If the disparity in hazard pay isn't necessarily a surprise, the manner in which it was determined and announced nevertheless frustrates some healthcare workers.

"Those [hazard pay] numbers, that is the only thing we heard from the government, because they did not call us into a meeting. It is like they are forcing it on us," said one lower-level health care worker, who did not want to comment on the record out of fear of jeopardizing ongoing conversations.

Konneh, the acting minister who announced the hazard pay scale, did not pick up or reply to multiple phone calls and text messages.

Not all health workers agree that striking is the best way to handle the pay complaints. Gloria Stevens of the Liberian Nurses Association said the group would not participate in any strike action.

"Even if they are upset, that would not be the best course to take. ...You cannot abandon the patients, no. You cannot do that," Stevens told BuzzFeed News by telephone from Monrovia. "If other nurses don't know that, that's very sad, especially so when it's a crucial time."

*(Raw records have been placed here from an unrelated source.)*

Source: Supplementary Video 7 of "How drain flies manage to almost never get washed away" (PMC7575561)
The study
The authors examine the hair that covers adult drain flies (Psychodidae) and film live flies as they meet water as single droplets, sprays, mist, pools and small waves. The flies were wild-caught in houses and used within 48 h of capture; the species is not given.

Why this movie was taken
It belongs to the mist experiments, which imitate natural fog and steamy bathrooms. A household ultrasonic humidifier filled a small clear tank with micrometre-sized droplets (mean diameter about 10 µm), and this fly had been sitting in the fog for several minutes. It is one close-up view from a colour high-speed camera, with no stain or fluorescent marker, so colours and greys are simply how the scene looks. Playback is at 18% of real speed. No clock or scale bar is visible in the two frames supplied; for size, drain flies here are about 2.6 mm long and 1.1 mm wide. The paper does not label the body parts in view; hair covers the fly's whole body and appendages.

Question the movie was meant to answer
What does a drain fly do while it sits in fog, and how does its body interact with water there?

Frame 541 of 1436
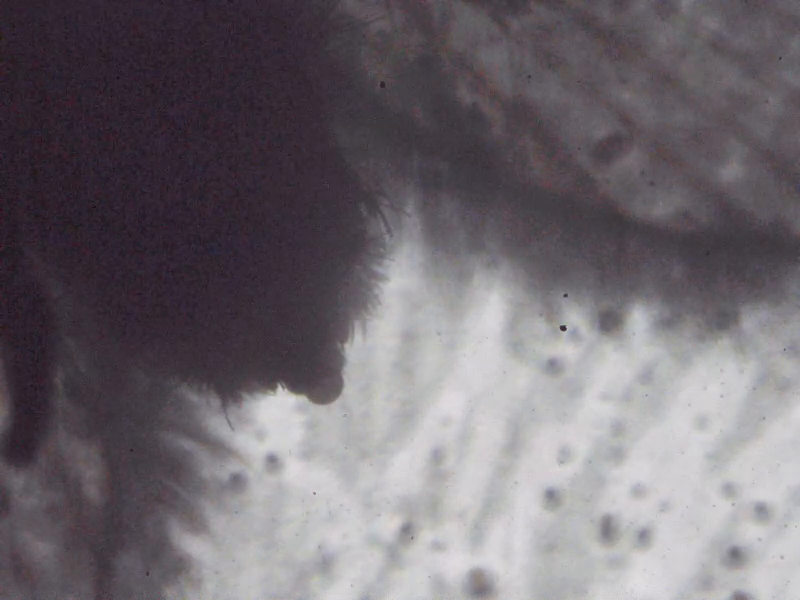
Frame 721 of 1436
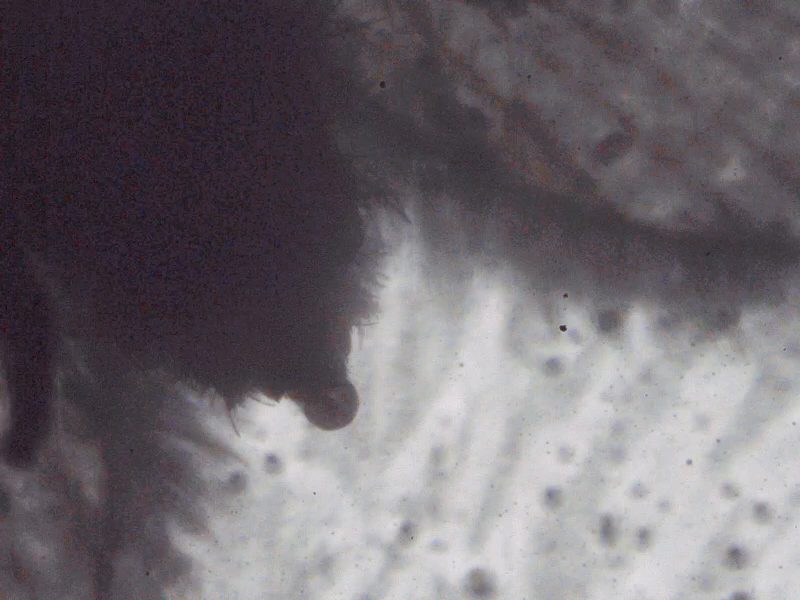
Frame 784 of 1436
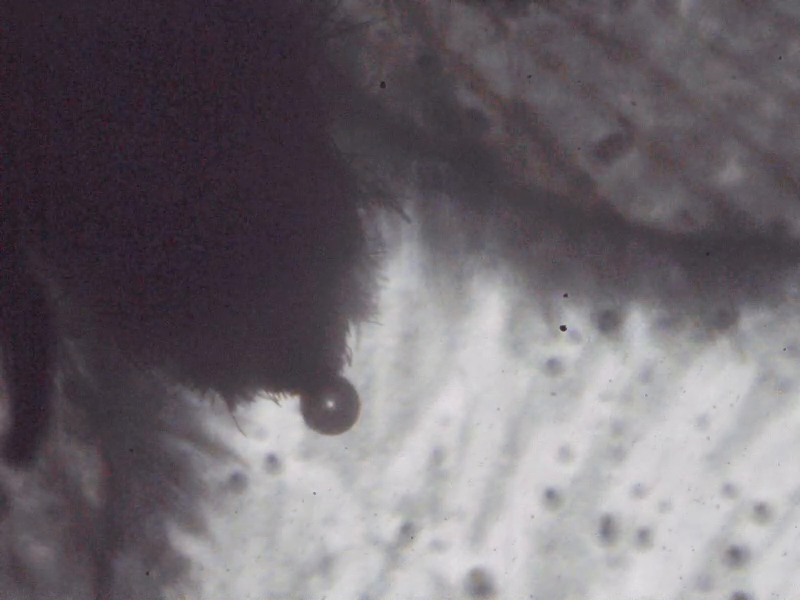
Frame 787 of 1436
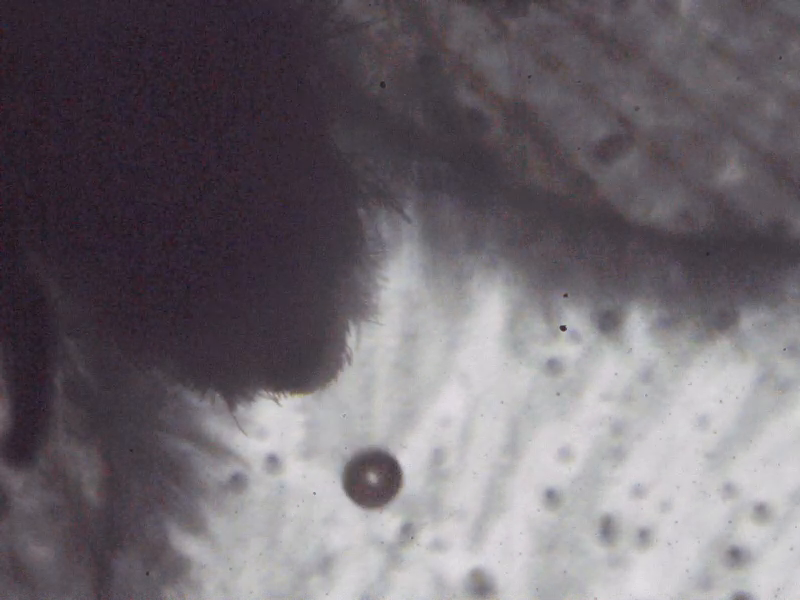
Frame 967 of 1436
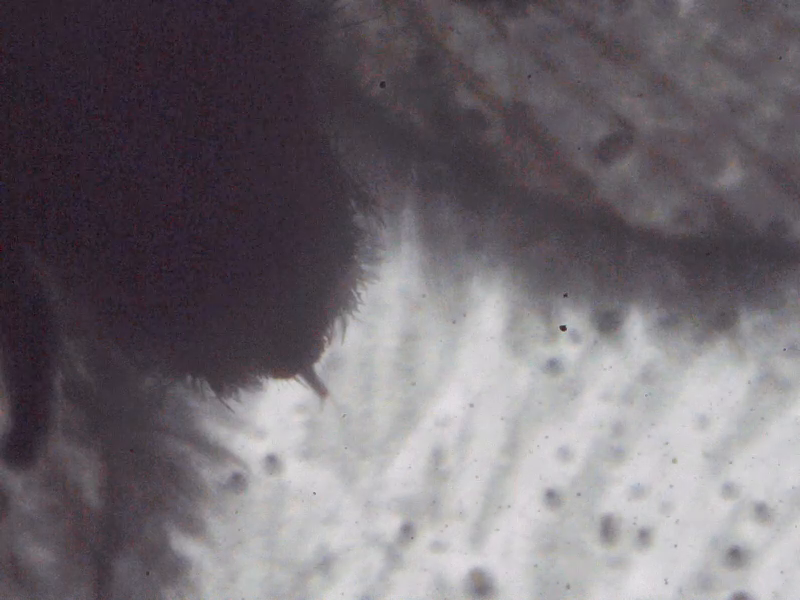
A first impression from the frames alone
The drop's displacement fits the published speed only if it detached within about one frame of 787, so the case for active ejection rests on frames not shown. Seen: the drop moves about 1.4 diameters between 784 and 787. With the authors' 0.2 mm diameter that is about 0.28 mm. Calculation: at 0.18 m/s this takes about 1.6 ms. Three frames last about 18 ms if playback is 30 frames per second, so averaged over the whole interval the speed is only about 0.016 m/s. A fall from rest over the same distance would take about 7-8 ms and also fits inside the interval. These two frames alone therefore do not separate a throw from a fall, although the slanted path argues against a pure fall if gravity points down the view. At 0.18 m/s the drop should move about 5 diameters per frame and be visible in only one or two frames.

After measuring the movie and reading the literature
Fog shows the urine drop was thrown
In the one filmed event, a drain fly's urine drop left along a straight line about 30 degrees off the direction in which fog droplets were settling, so it was thrown and did not simply fall, as the paper already states.

First, what cannot be tested: this is one drop from one fly (1 of 1 deposited events), the four file frames around release were not decoded, and no frame shows what drives the drop.

The first reader's measurement is right. The drop is attached in frame 784, free in 787 and gone by 790. It moves 84 pixels, 1.41 diameters or 0.29 mm. The time was not right: matching bulge size to the paper's 1200 ms panel gives about 3 ms per file frame, so the gap is about 9 ms, not 18. A fall takes 7.7 ms, so those two frames, by distance alone, do allow a fall.

The paper fills the gap. Figure 6b shows the drop attached at 1856 ms, free at 1858 and farther at 1860. Read at high zoom, the last step is 0.36 mm in 2 ms, 0.18 m/s, the published value; gravity could supply 0.06 mm at most.

One thing spoke against this. Measured from the attached position, the two steps reach 0.12 and 0.49 mm, close to 1:4, just as in a fall from rest. If the printed times were 2.5-fold too short, distance alone could not exclude a fall, and frame 787 lies midway between the two predictions. A test free of the clock was needed.

The fog gives one. Larger fog droplets settle faster, and across 3567 short tracks the larger specks move faster down the image, with no size effect sideways; shuffling the frames left a single track in all. Gravity therefore points down the image, within about 1 to 4 degrees and slightly to the left. The drop goes about 30 degrees to the right, in a straight line in both panel steps and in the movie. A fall from rest has no sideways part, and a fall with sideways drift would curve: it predicts 0.120 mm sideways at the second panel, against 0.065 measured. The fog's own drift, about 5 pixels sideways per kept frame, is far below the drop's 42.

So in this event the drop was launched, as the authors say. The exact 0.18 m/s still rests on their printed times. Muscle, gut pressure and surface tension remain open as causes; the drop's motion needs less than 1% of its surface energy. Sharpshooters are the nearest measured case, at 0.32 m/s with a flicking stylus (PMC9975225), and a review mentions pinching in small insects (PMC10942486). The other fog movie showed no such drop in the frames viewed. The reader's doubt was fair for the frames given, but text and figure already report the launch, so interest is low.

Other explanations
1. Fall from rest, with panel times wrong by about 2.5-fold: distances fit (see above), direction does not; about 2%.
2. Fall plus sideways drift or push at release: predicts a curved path; the path is straight; about 1%. Motion towards or away from the camera is not measured.
3. Fog air current: fog drifts only about 5 px sideways per kept frame against 42 px for the drop, and a 0.2 mm drop responds too slowly (about 0.13 s, inference); under 1%.
4. Dropped, blended or duplicated frames: no duplicates and no second drop image; extra frame differences occur at release, at 120-frame compression key frames and during body movement; about 1%.
5. Muscle or gut pressure versus surface-tension pinching or bulge recoil: both are launches; not separated here. Kinetic energy is about 8e-11 J against surface energy of about 1e-8 J.

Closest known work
PMC7575561 (opened): same event, speed and three-panel sequence. Left as new: only the explicit check against gravity from fog settling.
PMC9975225 (passages opened), sharpshooters: single urine drops thrown at 0.32 +/- 0.1 m/s by a stylus moving at 0.23 m/s, 22 ejections; differs in insect order, drop size and a tracked actuator.
PMC10942486 (passages opened), review of fluid ejections: surface-tension regime, droplet pinching in sharpshooter nymphs under study; my search of it returned no drain fly passage.
PMC9399930 (passages opened), sand flies of the same family: urine drops during feeding, no ejection speed in the passages read.
Other searches gave nothing closer.

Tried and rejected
Frames 785, 786, 788, 789: not decoded. Blur: 787 edges are 6.0 px along and 3.9 px across the path, against 3.0 and 4.0 px in attached 784; shows motion, but exposure is unknown. Drop at the edge in 790-796: not found. 30 fps clock: rejected. 90 fps clock: the spike panel would fall at frame 108, where no spike is out. Panel-matched interval of 2.8-3.0 ms carries about 5-pixel reading offsets (corrected against the 1856 panel). Using 787 to separate constant speed from acceleration: no power. My first draft leaned on printed times alone and missed the 1:4 spacing; direction was added for that reason. Tip-area signal mixes drop and bulge, so was not used as bulge speed.

Massaley, a nurse at the Island Clinic Ebola treatment center, feels differently.

"They can always say we must not strike because we took an oath but we want tell them we did not take an oath to live in poverty, we took an oath to save our people but we must benefit too," he said.

Another nurse, Beatrice Chea, said it's not just the danger of the job that's taxing. It's also working in the airtight personal protective equipment (PPE), which can't be worn for more than 45 minutes at a time.

"When you wear this PPE and go into the center, it is like you are draining water from your body. The sweat! If you are not strong, you will [collapse]," she said.